* _Exercise directions_:
Report, in full, each line of the material below in which the string "after" occurs.

* _Entries supplied_:
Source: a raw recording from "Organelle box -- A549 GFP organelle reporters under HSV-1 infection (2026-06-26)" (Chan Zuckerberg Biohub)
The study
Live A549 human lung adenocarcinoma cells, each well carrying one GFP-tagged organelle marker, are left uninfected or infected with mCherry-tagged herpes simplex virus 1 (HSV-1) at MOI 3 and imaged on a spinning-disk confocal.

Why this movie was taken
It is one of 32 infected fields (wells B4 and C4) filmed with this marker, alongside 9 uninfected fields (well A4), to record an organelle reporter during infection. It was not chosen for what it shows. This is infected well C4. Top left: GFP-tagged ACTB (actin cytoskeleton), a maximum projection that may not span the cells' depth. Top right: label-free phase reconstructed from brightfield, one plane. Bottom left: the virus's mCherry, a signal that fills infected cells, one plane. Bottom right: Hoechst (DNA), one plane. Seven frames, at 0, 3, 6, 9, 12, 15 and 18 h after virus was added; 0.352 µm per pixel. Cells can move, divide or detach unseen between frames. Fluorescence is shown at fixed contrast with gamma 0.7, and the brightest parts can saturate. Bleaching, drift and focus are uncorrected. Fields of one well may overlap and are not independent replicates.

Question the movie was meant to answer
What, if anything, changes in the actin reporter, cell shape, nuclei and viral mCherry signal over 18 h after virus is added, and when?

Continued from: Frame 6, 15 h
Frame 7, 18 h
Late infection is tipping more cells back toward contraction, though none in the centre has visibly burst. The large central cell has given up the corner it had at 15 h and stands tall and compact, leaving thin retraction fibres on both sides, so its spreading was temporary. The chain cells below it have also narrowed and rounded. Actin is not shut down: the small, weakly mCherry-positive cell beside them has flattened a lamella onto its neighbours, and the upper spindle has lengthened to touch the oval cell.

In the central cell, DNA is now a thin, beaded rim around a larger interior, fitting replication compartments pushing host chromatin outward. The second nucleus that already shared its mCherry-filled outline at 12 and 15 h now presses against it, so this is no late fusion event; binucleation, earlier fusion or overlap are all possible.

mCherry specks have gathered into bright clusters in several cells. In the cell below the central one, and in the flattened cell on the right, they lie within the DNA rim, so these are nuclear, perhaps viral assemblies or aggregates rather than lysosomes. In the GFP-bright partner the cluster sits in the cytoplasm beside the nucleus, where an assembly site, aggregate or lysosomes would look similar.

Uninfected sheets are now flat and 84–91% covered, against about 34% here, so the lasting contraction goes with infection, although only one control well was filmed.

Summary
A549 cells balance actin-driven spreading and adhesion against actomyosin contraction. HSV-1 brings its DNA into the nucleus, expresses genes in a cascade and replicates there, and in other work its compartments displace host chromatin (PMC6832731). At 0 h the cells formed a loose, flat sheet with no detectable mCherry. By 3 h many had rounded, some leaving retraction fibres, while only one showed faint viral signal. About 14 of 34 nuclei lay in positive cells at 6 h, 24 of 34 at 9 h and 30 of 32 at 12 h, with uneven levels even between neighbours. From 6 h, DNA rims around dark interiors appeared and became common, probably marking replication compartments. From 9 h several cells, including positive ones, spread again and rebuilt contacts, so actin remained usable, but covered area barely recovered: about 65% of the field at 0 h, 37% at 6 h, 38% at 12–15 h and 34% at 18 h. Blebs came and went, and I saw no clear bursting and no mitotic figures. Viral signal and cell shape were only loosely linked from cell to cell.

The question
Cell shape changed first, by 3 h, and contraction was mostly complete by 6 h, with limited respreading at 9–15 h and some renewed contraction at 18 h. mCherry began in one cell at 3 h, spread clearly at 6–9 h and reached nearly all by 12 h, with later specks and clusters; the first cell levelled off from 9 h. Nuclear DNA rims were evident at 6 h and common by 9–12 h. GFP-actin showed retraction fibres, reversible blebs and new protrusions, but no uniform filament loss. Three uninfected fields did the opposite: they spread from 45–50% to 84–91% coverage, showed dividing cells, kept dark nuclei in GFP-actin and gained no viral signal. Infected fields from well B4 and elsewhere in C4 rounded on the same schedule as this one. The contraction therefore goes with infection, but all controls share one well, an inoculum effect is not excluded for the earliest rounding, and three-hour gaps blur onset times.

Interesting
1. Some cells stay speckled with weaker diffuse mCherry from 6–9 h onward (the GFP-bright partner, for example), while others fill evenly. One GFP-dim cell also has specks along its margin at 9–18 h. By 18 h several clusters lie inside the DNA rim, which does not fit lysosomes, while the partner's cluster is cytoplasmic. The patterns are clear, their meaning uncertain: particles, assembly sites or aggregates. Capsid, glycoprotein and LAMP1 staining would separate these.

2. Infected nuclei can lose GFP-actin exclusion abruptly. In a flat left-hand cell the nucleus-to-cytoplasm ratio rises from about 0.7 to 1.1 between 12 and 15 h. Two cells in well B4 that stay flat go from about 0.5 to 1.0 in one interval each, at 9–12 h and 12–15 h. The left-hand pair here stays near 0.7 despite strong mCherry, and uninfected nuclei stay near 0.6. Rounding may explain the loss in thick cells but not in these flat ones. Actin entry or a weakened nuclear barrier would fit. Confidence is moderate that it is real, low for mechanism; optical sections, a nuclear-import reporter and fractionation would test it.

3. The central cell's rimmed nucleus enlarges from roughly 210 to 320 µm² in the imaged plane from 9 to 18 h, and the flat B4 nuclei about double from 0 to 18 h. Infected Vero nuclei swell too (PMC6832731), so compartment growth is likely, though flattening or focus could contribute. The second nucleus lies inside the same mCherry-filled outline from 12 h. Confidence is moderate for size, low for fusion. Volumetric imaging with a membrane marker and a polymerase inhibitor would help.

* _Solution to this exercise_:
It is one of 32 infected fields (wells B4 and C4) filmed with this marker, alongside 9 uninfected fields (well A4), to record an organelle reporter during infection. It was not chosen for what it shows. This is infected well C4. Top left: GFP-tagged ACTB (actin cytoskeleton), a maximum projection that may not span the cells' depth. Top right: label-free phase reconstructed from brightfield, one plane. Bottom left: the virus's mCherry, a signal that fills infected cells, one plane. Bottom right: Hoechst (DNA), one plane. Seven frames, at 0, 3, 6, 9, 12, 15 and 18 h after virus was added; 0.352 µm per pixel. Cells can move, divide or detach unseen between frames. Fluorescence is shown at fixed contrast with gamma 0.7, and the brightest parts can saturate. Bleaching, drift and focus are uncorrected. Fields of one well may overlap and are not independent replicates.
What, if anything, changes in the actin reporter, cell shape, nuclei and viral mCherry signal over 18 h after virus is added, and when?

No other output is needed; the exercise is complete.